#### WHAT YOU SHOULD DO:
The records below must be repeated exactly, but without their pictures.

BEGIN ENTRIES SHOWN

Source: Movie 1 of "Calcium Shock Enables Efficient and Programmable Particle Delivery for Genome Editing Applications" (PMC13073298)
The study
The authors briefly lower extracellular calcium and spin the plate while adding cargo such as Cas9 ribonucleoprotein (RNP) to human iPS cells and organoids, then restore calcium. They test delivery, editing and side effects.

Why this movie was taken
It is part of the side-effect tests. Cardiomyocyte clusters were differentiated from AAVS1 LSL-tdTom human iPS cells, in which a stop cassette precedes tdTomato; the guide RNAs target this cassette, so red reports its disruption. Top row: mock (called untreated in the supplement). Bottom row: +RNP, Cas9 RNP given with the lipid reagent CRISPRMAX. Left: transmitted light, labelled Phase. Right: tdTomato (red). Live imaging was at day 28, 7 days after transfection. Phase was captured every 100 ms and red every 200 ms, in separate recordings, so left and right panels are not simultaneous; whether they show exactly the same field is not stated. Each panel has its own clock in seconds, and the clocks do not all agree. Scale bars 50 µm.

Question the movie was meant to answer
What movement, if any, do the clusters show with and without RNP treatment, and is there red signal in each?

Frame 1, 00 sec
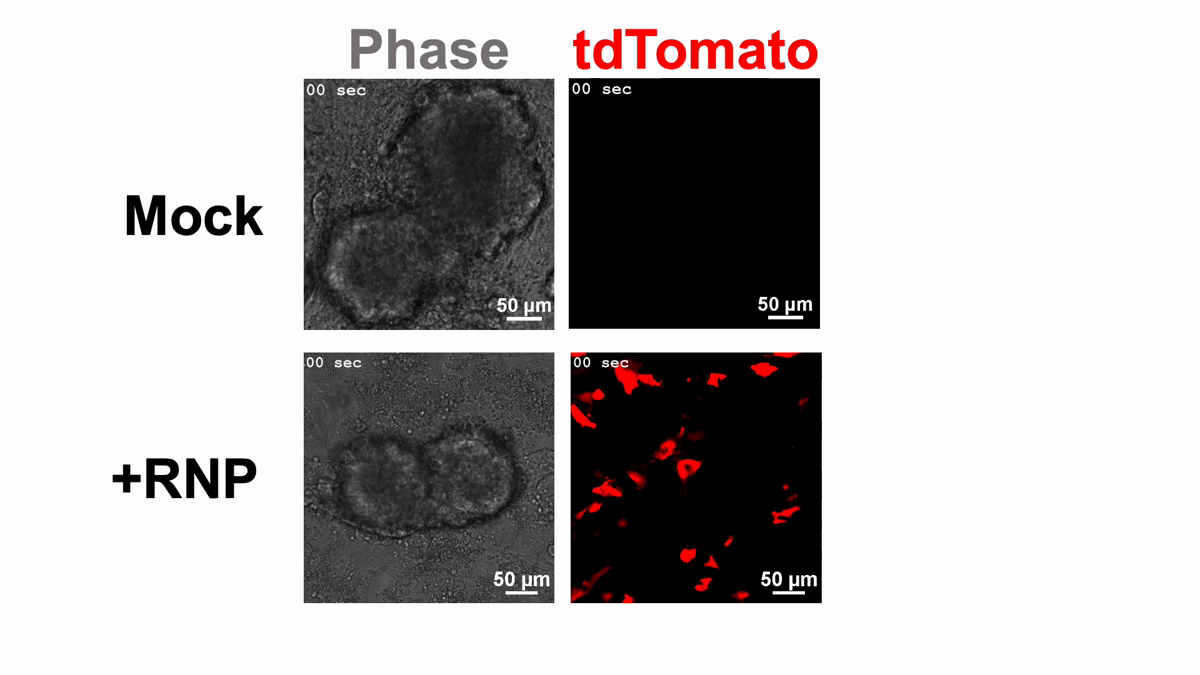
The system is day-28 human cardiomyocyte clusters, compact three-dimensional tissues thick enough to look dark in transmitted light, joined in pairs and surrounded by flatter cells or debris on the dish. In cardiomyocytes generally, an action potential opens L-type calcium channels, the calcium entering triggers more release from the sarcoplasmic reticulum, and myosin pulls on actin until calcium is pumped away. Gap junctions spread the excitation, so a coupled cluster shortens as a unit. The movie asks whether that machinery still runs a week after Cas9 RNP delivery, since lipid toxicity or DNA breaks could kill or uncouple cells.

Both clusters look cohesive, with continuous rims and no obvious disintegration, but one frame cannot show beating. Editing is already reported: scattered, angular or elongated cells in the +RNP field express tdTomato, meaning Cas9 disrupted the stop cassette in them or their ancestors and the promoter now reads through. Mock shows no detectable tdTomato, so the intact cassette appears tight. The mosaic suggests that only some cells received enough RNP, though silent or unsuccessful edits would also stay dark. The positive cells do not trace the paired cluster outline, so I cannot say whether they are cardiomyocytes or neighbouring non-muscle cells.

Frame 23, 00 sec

END ENTRIES SHOWN

#### SOLUTION:
Source: Movie 1 of "Calcium Shock Enables Efficient and Programmable Particle Delivery for Genome Editing Applications" (PMC13073298)
The study
The authors briefly lower extracellular calcium and spin the plate while adding cargo such as Cas9 ribonucleoprotein (RNP) to human iPS cells and organoids, then restore calcium. They test delivery, editing and side effects.

Why this movie was taken
It is part of the side-effect tests. Cardiomyocyte clusters were differentiated from AAVS1 LSL-tdTom human iPS cells, in which a stop cassette precedes tdTomato; the guide RNAs target this cassette, so red reports its disruption. Top row: mock (called untreated in the supplement). Bottom row: +RNP, Cas9 RNP given with the lipid reagent CRISPRMAX. Left: transmitted light, labelled Phase. Right: tdTomato (red). Live imaging was at day 28, 7 days after transfection. Phase was captured every 100 ms and red every 200 ms, in separate recordings, so left and right panels are not simultaneous; whether they show exactly the same field is not stated. Each panel has its own clock in seconds, and the clocks do not all agree. Scale bars 50 µm.

Question the movie was meant to answer
What movement, if any, do the clusters show with and without RNP treatment, and is there red signal in each?

Frame 1, 00 sec
The system is day-28 human cardiomyocyte clusters, compact three-dimensional tissues thick enough to look dark in transmitted light, joined in pairs and surrounded by flatter cells or debris on the dish. In cardiomyocytes generally, an action potential opens L-type calcium channels, the calcium entering triggers more release from the sarcoplasmic reticulum, and myosin pulls on actin until calcium is pumped away. Gap junctions spread the excitation, so a coupled cluster shortens as a unit. The movie asks whether that machinery still runs a week after Cas9 RNP delivery, since lipid toxicity or DNA breaks could kill or uncouple cells.

Both clusters look cohesive, with continuous rims and no obvious disintegration, but one frame cannot show beating. Editing is already reported: scattered, angular or elongated cells in the +RNP field express tdTomato, meaning Cas9 disrupted the stop cassette in them or their ancestors and the promoter now reads through. Mock shows no detectable tdTomato, so the intact cassette appears tight. The mosaic suggests that only some cells received enough RNP, though silent or unsuccessful edits would also stay dark. The positive cells do not trace the paired cluster outline, so I cannot say whether they are cardiomyocytes or neighbouring non-muscle cells.

Frame 23, 00 sec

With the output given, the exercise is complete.